Pope to migrants: Do not be robbed of hope, joy of living

Migrants walk through a frozen field after crossing the border from Macedonia, near the village of Miratovac, Serbia, January 18. (CNS/Reuters)

Migrants walk through a frozen field after crossing the border from Macedonia, near the village of Miratovac, Serbia, January 18. (CNS/Reuters)

By Junno Arocho Esteves
Catholic News Service

VATICAN CITY (CNS) — Welcoming thousands of migrants and refugees to the Vatican for their own Year of Mercy celebration, Pope Francis urged them to resist everything that would rob them of hope and joy.

“Each of you is the bearer of a history, culture and precious values and, unfortunately, also often of experiences of poverty, oppression and fear,” the pope said Jan. 17. But gathering in St. Peter’s Square for the Holy Year “is a sign of hope in God. Don’t allow yourselves to be robbed of hope and the joy of living, which spring from the experience of divine mercy, also thanks to the people who welcomed and helped you.”

The pope prayed that passing through the Holy Door and attending a special jubilee Mass “will fill your hearts with peace.” He also thanked the inmates of a maximum security prison in Milan who prepared the hosts consecrated at the Mass.

According to the Italian news agency, ANSA, an estimated 7,000 migrants from 30 countries were present. The group passed through the Holy Door of St. Peter’s Basilica, following a 9-foot tall, 3-foot wide wooden cross made out of the wreckage of boats carrying migrants from northern Africa to Lampedusa, Italy’s southernmost island.

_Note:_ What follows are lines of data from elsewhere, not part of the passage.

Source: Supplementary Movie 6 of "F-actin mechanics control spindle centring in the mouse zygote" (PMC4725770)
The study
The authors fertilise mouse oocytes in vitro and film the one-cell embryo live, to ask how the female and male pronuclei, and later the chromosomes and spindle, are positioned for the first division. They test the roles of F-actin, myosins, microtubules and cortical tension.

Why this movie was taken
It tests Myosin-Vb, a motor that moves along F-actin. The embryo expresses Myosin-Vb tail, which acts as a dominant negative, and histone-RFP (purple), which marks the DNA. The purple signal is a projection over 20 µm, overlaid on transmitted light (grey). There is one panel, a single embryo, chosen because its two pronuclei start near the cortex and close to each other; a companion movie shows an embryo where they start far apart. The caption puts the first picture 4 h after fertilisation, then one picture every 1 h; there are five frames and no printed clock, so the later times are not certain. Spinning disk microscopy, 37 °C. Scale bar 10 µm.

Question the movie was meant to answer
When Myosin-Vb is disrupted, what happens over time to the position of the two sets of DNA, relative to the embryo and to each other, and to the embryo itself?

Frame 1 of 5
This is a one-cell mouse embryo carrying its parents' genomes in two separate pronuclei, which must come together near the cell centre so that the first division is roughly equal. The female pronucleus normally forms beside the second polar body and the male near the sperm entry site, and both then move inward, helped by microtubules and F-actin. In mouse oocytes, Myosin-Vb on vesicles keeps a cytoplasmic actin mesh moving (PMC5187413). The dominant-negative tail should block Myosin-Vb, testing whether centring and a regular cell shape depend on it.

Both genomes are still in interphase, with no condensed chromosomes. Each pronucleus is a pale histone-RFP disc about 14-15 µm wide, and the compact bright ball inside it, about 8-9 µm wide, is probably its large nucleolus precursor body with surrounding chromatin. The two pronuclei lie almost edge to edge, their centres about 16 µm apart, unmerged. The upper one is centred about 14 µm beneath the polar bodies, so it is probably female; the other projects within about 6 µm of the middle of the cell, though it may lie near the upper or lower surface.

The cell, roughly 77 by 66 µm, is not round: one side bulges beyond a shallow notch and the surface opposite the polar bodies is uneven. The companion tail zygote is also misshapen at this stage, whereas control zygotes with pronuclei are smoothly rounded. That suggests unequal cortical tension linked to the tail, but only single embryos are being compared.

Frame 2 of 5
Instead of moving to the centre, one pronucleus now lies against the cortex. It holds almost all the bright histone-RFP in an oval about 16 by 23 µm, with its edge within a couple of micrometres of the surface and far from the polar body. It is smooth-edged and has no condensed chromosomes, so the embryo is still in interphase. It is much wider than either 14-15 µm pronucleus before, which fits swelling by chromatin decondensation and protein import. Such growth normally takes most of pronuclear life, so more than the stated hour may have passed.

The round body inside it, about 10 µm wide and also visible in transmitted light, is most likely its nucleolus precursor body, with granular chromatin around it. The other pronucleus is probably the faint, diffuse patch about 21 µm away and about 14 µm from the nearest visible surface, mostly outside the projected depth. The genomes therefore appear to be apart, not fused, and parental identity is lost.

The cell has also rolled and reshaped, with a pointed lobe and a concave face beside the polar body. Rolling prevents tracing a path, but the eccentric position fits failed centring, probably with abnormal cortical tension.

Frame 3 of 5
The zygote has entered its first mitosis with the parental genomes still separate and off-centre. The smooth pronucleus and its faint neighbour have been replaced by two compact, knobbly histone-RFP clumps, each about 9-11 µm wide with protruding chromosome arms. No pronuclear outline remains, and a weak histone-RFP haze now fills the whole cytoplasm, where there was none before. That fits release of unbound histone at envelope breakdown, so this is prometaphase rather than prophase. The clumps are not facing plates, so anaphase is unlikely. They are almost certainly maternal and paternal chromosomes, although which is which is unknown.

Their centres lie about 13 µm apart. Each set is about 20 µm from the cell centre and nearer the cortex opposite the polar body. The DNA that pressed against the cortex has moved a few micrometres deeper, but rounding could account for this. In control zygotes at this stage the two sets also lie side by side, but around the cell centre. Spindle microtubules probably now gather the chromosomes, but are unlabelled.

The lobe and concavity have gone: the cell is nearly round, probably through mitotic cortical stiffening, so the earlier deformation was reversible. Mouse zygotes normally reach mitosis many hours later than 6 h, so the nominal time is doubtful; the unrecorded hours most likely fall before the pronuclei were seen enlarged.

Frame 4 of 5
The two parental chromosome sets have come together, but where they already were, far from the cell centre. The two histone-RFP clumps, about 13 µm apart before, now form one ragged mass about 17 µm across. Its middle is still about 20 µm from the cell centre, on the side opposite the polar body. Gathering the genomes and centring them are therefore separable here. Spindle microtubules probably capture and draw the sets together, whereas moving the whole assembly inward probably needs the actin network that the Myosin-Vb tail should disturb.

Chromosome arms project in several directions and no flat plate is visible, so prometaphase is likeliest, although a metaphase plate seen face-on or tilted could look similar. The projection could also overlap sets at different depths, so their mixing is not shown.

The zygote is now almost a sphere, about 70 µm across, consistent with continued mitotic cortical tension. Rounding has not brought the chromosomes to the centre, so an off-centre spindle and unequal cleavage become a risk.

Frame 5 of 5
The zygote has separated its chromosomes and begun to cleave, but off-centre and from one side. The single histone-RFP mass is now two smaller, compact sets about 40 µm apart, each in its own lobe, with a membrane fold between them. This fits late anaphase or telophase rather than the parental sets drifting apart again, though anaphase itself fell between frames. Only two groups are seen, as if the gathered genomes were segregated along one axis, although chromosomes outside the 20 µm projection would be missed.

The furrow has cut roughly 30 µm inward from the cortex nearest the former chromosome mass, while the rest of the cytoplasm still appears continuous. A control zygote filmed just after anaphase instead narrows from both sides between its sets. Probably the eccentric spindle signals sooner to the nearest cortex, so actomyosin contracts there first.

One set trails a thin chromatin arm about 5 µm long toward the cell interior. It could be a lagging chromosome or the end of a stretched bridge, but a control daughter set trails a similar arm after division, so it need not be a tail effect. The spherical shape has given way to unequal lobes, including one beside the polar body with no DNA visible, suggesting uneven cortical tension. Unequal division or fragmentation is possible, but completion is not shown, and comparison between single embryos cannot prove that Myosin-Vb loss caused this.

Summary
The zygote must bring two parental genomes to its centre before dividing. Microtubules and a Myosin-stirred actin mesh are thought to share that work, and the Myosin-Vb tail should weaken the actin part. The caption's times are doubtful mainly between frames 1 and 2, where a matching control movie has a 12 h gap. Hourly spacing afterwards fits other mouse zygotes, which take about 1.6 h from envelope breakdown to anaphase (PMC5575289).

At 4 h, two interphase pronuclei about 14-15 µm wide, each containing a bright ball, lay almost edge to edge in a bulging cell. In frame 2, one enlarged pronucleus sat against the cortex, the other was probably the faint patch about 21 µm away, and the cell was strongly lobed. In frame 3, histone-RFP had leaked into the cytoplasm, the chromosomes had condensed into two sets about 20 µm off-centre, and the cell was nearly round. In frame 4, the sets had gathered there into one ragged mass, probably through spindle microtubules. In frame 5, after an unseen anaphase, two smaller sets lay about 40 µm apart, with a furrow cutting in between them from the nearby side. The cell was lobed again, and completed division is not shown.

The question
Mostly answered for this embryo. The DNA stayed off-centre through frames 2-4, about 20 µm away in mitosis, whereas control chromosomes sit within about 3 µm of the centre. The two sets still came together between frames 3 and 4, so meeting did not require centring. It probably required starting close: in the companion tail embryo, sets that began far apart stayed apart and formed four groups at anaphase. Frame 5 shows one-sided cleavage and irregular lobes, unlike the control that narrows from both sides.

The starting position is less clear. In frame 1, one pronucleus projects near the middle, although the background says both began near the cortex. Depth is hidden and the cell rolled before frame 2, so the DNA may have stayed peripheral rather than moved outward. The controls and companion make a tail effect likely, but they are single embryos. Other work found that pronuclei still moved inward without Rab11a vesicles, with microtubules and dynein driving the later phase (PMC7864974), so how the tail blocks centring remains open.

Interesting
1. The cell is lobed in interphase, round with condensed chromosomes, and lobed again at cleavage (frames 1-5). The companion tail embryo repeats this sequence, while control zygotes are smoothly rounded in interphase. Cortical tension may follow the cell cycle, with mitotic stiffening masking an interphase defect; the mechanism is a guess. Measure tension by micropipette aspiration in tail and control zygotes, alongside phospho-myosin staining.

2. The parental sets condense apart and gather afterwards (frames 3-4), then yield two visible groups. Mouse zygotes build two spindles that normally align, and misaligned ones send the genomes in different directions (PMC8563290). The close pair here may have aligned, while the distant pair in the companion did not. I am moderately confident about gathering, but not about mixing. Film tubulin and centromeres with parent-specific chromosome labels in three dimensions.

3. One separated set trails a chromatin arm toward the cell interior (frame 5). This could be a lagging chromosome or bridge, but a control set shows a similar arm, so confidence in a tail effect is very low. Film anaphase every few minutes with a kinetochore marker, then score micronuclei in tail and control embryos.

The Mass was celebrated by Cardinal Antonio Maria Veglio, president of the Pontifical Council for Migrants and Travelers, who said in his homily that the cross was “an expressive symbol” of the tragic circumstances facing migrants who risk their lives seeking a better future.

The World Day of Migrants and Refugees, he said, was “a fitting occasion to remember that the church has always contemplated in migrants the image of Christ. Moreover, in the Year of Mercy, we are challenged to rediscover the works of mercy where, among the corporal works, there is the call to welcome the stranger.”

The presence of migrants is a visible sign of the universality of the church and the integration of newcomers is not about “assimilation” but an opportunity to recognize “the cultural patrimony of migrants” for the good of the universal church.

“Everyone has something new and beautiful to contribute, but the source and steward is the Spirit,” he said. “No one should feel superior to the other, but all must realize the need to collaborate and contribute to the good of the sole family of God.”

Recalling Pope Francis’ message for the World Day of Migrants and Refugees, Cardinal Veglio compared the plight of migrants to the Holy Family exiled in Egypt, which serves as a reminder that the “welcoming of the stranger means welcoming God himself.”